Reason to Close Your Credit Card

Dec 23, 2023 By Triston Martin

However, before you go ahead and do that, it is crucial to understand the influence that shutting a credit card will have on your credit score. You should also be aware of what will happen to any credit history linked with the credit card being closed. In many cases, there may be more efficient methods to accomplish your aim of reducing expenditures and decreasing debt.

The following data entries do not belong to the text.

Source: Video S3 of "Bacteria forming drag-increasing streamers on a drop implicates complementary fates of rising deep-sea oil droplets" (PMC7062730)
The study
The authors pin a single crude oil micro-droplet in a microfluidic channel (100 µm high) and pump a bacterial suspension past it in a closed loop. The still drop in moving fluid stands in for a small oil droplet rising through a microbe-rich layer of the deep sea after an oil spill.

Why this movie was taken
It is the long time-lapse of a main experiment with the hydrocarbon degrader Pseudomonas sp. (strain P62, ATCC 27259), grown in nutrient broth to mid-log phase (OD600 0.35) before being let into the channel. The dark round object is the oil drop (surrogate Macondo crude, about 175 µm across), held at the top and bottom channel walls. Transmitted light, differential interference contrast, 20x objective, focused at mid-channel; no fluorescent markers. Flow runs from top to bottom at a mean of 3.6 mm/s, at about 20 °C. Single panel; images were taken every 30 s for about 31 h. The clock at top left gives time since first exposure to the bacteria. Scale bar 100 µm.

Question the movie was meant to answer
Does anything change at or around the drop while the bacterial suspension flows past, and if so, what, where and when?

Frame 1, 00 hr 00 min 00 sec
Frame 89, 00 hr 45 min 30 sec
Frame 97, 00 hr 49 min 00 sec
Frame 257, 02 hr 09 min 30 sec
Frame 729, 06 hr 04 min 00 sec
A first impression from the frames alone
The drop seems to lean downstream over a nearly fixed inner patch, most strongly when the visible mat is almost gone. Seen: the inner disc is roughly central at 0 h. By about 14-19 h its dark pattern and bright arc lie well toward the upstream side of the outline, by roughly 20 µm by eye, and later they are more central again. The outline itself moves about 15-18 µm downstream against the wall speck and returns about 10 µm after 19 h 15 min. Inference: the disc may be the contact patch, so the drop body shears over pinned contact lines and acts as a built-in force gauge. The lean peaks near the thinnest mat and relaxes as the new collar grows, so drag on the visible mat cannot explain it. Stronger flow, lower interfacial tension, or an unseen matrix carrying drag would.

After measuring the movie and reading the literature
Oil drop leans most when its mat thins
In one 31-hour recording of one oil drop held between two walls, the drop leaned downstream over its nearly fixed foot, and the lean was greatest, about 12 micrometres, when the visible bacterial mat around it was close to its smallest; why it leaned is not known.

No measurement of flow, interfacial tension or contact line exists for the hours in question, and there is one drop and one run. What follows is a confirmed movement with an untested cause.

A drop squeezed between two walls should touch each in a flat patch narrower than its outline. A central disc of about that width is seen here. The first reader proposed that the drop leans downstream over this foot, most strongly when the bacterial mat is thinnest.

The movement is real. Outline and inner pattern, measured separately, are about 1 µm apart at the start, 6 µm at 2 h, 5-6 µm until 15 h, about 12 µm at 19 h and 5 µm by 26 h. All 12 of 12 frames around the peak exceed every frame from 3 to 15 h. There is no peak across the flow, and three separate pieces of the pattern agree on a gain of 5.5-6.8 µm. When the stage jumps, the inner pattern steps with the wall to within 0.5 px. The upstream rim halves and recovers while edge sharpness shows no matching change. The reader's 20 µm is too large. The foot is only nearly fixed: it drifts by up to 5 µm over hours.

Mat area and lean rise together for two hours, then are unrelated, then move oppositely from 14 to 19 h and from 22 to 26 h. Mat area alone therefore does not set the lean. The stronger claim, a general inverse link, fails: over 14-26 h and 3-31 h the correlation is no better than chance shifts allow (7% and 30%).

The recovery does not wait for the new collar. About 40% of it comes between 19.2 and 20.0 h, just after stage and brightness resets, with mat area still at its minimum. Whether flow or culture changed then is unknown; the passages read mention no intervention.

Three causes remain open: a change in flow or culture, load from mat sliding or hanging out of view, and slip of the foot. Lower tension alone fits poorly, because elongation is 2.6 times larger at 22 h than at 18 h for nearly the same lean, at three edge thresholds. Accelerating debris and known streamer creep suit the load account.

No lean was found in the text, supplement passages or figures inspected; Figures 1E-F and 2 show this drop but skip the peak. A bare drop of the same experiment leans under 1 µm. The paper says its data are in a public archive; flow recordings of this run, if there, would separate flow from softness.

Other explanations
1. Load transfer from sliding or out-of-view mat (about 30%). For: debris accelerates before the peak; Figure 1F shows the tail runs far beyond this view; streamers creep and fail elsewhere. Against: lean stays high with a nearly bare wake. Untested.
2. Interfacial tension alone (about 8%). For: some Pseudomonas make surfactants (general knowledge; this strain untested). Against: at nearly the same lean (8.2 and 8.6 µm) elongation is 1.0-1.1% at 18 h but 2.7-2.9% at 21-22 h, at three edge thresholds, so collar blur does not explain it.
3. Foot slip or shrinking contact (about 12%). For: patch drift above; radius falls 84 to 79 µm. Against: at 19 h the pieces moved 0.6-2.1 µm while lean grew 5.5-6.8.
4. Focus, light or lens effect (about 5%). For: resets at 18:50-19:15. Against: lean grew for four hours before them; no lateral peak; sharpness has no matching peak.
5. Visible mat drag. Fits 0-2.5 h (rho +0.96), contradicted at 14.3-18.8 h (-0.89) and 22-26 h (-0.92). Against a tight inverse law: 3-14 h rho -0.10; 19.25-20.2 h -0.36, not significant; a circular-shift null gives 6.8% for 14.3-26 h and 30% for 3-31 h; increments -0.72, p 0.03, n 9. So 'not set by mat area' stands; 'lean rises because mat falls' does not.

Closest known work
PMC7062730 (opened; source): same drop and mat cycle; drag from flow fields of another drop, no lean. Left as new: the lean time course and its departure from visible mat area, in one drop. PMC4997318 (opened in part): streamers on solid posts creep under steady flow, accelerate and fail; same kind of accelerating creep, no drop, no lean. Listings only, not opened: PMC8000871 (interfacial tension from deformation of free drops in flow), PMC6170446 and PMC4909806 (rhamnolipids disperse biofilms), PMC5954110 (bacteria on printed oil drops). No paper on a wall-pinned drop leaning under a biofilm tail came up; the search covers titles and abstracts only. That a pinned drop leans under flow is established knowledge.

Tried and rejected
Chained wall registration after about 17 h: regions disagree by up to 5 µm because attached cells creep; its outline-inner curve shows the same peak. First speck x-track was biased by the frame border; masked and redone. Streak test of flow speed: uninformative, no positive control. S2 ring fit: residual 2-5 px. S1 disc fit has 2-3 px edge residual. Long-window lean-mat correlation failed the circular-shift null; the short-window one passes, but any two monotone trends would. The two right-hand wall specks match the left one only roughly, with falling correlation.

Why People Close Credit Cards

The following is a list of some of the most typical reasons why individuals decide to cancel their credit cards:

  • Spending above your means: If you believe you are spending an excessive amount of money, you may conclude that closing your credit card account is the most effective approach to restore control of your finances and resist the seduction of supposedly painless spending with plastic.
  • Inactive cards: If there is a card in your possession that you no longer use, you may feel that it is in your best interest to terminate the account associated with that card. This is particularly true if you must pay an annual fee for using the card.
  • Some individuals cancel their credit card accounts to protect themselves from having their identities stolen. This is done to lower the likelihood that their identities would be used fraudulently.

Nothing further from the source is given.